Reproduce the records below exactly, but only between the lines holding "In the left-hand cluster, the outer" and "Elsewhere, a bright", inclusive.

[Dataset items]
━━━

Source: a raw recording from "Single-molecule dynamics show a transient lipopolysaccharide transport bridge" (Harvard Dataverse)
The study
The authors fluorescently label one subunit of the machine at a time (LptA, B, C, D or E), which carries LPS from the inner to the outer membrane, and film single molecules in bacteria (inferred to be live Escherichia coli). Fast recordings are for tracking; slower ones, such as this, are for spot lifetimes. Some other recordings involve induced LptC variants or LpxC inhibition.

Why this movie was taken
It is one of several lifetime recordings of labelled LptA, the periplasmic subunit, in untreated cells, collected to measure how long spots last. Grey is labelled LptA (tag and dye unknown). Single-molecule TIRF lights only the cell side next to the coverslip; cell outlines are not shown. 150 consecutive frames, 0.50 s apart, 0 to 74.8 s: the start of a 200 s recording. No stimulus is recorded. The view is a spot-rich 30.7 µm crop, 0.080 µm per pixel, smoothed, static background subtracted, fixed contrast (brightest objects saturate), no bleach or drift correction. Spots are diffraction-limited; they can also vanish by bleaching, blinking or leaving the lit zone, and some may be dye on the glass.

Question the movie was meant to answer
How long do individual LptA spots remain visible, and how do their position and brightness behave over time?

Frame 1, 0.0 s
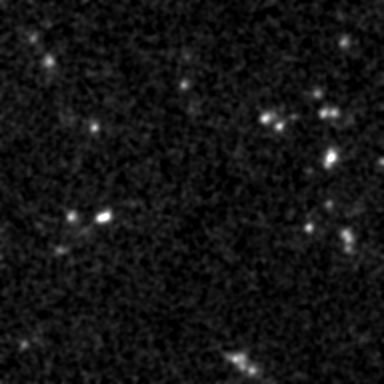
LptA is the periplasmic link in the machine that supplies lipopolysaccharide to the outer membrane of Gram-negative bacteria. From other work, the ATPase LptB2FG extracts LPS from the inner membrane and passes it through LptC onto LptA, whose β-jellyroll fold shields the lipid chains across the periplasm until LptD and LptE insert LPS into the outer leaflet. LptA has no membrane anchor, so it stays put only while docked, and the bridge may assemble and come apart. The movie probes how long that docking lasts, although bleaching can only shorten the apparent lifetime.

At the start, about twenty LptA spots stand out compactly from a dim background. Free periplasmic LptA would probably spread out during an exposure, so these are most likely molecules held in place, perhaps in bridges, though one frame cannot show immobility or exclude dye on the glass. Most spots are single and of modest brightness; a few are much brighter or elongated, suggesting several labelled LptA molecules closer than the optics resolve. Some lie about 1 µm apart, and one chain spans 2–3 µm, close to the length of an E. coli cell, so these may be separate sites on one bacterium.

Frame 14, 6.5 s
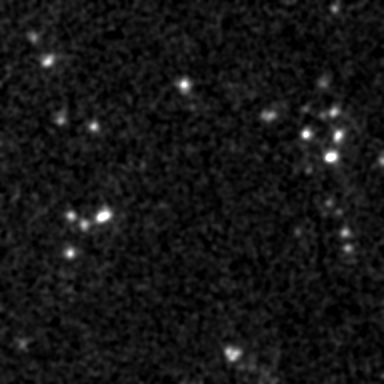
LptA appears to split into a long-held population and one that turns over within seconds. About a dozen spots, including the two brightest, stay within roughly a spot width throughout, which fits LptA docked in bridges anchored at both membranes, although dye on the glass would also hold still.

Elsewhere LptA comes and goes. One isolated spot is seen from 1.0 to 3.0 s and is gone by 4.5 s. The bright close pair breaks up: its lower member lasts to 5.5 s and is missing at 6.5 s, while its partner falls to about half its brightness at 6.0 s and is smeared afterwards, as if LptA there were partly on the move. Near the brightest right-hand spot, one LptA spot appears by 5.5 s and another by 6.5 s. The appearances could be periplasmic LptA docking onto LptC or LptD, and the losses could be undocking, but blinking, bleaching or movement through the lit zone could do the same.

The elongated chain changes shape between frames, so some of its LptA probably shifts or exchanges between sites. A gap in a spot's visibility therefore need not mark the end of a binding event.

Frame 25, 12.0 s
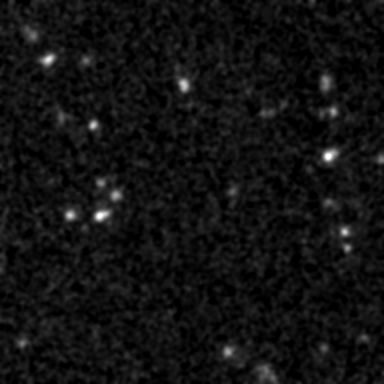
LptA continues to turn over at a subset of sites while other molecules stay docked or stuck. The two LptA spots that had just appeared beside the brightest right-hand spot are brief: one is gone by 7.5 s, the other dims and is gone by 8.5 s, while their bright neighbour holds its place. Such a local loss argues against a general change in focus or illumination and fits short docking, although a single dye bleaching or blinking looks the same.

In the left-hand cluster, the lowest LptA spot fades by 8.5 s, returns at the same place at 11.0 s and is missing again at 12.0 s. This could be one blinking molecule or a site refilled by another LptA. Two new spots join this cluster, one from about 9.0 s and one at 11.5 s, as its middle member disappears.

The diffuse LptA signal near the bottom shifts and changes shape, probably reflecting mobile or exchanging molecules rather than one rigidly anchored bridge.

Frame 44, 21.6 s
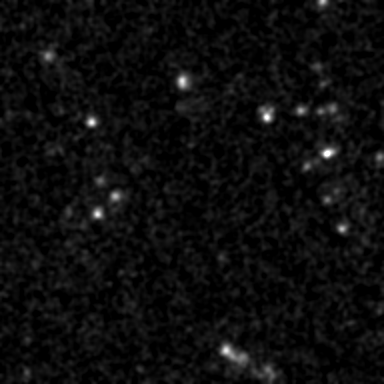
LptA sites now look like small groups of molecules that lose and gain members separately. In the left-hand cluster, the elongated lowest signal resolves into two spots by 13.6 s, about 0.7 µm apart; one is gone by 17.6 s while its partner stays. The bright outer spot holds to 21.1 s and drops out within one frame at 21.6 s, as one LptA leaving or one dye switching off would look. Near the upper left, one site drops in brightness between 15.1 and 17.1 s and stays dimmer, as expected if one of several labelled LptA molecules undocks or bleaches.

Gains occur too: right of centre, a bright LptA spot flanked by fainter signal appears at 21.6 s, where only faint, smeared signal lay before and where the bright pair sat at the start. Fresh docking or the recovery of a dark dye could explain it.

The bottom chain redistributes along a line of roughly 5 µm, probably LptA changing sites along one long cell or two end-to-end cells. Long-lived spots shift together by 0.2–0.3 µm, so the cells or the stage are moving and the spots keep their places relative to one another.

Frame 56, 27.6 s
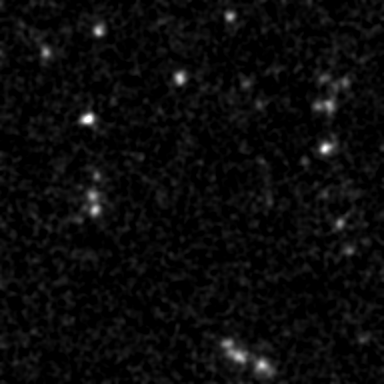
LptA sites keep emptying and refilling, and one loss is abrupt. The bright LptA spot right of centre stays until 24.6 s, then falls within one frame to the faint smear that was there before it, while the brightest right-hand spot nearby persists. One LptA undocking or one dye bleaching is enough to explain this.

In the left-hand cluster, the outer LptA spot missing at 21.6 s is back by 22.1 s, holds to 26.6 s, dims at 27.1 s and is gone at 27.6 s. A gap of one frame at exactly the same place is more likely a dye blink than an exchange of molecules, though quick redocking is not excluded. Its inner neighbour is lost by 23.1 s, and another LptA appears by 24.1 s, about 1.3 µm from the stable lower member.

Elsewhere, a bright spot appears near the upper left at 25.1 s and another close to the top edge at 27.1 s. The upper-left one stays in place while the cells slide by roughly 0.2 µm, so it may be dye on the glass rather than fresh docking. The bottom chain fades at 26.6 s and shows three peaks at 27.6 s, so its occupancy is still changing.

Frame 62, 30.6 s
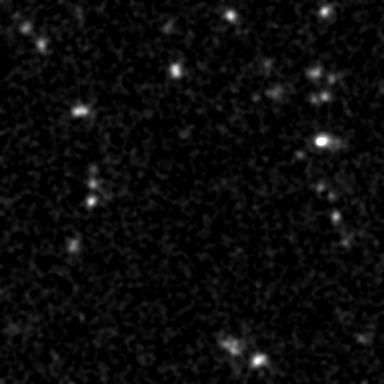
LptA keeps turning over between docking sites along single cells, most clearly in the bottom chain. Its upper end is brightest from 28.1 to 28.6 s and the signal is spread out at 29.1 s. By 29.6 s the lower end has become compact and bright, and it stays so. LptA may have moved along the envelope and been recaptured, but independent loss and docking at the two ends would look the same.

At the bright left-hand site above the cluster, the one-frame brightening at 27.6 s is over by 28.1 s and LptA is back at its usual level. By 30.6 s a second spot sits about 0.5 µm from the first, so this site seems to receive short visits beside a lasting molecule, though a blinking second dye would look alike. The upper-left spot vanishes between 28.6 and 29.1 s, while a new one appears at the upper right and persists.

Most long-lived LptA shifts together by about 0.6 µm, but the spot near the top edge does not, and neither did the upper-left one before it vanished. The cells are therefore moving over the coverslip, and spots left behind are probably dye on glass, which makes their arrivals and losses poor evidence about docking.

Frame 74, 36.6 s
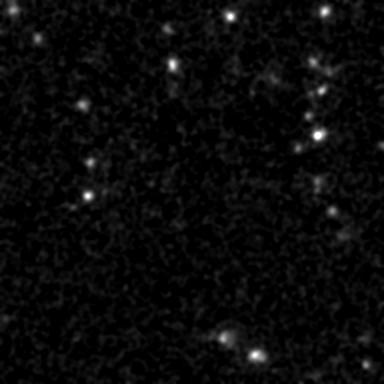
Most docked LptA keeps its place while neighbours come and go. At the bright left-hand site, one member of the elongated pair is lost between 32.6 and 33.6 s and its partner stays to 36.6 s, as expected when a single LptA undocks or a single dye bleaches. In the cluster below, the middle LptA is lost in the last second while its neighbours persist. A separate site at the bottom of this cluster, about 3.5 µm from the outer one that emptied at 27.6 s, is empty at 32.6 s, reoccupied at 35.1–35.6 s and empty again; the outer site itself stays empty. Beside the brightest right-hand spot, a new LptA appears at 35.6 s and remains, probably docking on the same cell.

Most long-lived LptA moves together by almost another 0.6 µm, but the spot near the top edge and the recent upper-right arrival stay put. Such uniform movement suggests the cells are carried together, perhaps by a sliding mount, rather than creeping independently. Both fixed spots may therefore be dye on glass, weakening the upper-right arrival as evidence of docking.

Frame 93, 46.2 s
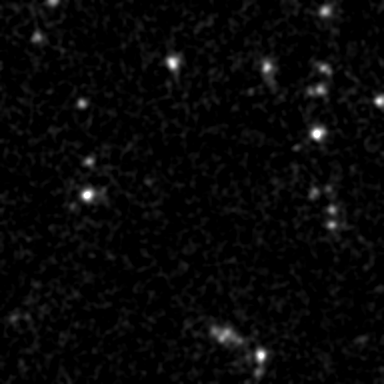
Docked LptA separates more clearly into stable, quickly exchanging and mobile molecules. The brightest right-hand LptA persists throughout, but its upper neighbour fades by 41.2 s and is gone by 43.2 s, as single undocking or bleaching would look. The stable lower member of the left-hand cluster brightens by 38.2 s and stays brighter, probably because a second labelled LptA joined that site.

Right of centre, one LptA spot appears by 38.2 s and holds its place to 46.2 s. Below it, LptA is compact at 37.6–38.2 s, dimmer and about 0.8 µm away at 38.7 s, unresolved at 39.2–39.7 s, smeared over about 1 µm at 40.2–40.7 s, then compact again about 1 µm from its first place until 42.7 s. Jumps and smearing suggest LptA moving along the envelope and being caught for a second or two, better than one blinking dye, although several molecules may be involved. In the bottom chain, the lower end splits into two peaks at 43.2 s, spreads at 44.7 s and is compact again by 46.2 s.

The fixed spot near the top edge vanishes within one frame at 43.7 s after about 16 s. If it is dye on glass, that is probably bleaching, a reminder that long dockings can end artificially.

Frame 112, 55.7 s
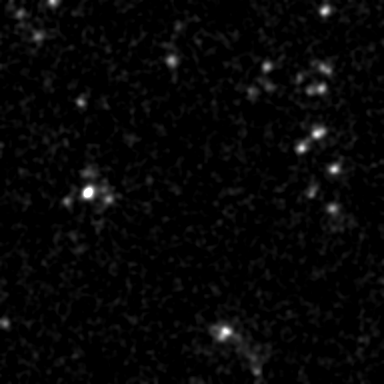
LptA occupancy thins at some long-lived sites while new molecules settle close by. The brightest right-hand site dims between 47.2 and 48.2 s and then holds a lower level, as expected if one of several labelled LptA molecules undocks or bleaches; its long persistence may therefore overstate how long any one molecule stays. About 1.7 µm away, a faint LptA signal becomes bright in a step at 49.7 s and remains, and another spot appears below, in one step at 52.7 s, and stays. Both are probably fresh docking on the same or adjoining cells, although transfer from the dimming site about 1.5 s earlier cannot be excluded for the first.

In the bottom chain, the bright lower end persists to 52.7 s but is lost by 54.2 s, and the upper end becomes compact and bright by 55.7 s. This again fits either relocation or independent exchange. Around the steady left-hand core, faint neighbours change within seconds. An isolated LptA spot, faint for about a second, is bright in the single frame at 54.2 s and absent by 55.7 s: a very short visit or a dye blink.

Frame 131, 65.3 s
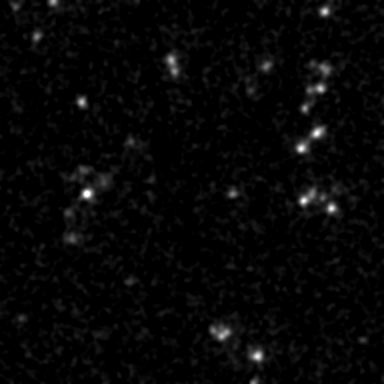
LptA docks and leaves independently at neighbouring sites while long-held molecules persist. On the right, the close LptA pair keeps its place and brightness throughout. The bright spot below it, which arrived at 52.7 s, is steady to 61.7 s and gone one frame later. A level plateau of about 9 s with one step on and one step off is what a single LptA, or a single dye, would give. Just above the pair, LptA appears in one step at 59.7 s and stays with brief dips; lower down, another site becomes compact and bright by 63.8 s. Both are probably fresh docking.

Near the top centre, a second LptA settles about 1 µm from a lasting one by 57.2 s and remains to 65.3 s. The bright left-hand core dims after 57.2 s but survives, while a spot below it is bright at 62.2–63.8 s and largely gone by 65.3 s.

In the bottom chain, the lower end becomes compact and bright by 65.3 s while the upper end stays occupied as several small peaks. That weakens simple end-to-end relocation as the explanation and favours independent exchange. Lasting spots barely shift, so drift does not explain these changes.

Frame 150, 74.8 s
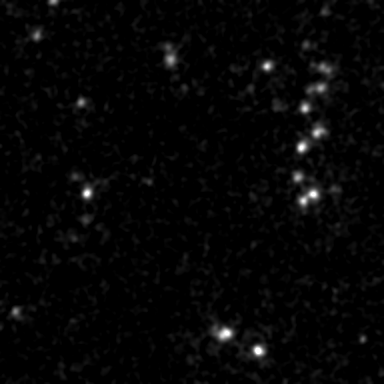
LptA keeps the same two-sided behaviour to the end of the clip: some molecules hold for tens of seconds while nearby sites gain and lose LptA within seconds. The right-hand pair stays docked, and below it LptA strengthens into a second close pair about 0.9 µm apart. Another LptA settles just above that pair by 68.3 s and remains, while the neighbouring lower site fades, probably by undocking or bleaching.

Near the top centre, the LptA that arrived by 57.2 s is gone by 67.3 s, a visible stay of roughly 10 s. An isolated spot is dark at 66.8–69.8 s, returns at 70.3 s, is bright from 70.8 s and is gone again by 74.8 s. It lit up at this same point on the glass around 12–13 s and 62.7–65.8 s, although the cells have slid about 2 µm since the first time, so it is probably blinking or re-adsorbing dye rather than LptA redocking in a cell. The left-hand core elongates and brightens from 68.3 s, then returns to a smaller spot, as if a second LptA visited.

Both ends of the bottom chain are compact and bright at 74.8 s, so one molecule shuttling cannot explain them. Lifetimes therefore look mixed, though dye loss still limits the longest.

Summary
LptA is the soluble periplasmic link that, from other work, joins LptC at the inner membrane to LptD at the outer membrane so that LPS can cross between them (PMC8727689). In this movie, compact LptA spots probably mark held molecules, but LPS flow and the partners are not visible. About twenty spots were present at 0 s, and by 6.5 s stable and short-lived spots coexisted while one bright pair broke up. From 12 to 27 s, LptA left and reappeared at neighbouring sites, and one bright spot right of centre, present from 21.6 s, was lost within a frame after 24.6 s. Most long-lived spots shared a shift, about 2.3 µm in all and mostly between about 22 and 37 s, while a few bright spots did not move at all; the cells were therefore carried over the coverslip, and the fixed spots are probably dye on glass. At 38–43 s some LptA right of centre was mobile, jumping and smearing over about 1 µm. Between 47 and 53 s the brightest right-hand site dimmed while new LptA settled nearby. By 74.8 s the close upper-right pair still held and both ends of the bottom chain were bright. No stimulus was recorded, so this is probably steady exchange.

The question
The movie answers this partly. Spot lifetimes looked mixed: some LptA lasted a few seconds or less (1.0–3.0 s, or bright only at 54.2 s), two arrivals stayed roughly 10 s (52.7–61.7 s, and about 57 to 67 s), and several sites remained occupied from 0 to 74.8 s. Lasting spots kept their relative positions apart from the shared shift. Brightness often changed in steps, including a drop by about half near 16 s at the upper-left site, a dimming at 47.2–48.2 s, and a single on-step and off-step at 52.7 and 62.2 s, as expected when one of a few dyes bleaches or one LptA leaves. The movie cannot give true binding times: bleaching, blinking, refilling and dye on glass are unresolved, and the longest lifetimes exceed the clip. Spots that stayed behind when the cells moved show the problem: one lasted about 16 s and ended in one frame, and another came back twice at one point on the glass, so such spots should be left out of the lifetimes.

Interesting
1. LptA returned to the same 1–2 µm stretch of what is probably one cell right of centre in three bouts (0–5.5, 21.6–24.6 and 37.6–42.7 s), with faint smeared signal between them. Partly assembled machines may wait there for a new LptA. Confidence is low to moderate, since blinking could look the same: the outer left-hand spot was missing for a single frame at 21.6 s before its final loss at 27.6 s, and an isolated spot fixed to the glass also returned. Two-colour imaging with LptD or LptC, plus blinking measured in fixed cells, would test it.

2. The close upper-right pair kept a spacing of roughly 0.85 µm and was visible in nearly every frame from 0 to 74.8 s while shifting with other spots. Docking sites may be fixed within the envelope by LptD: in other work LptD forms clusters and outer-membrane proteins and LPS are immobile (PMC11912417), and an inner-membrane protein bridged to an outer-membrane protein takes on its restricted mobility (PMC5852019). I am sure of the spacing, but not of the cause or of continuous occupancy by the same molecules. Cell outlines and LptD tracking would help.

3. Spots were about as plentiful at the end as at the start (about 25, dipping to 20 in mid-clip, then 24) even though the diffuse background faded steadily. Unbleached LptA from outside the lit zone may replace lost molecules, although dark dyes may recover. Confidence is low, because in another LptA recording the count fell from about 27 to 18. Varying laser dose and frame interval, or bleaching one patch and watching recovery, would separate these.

━━━

ANSWER TO THE EXERCISE
In the left-hand cluster, the outer LptA spot missing at 21.6 s is back by 22.1 s, holds to 26.6 s, dims at 27.1 s and is gone at 27.6 s. A gap of one frame at exactly the same place is more likely a dye blink than an exchange of molecules, though quick redocking is not excluded. Its inner neighbour is lost by 23.1 s, and another LptA appears by 24.1 s, about 1.3 µm from the stable lower member.

Elsewhere, a bright spot appears near the upper left at 25.1 s and another close to the top edge at 27.1 s. The upper-left one stays in place while the cells slide by roughly 0.2 µm, so it may be dye on the glass rather than fresh docking. The bottom chain fades at 26.6 s and shows three peaks at 27.6 s, so its occupancy is still changing.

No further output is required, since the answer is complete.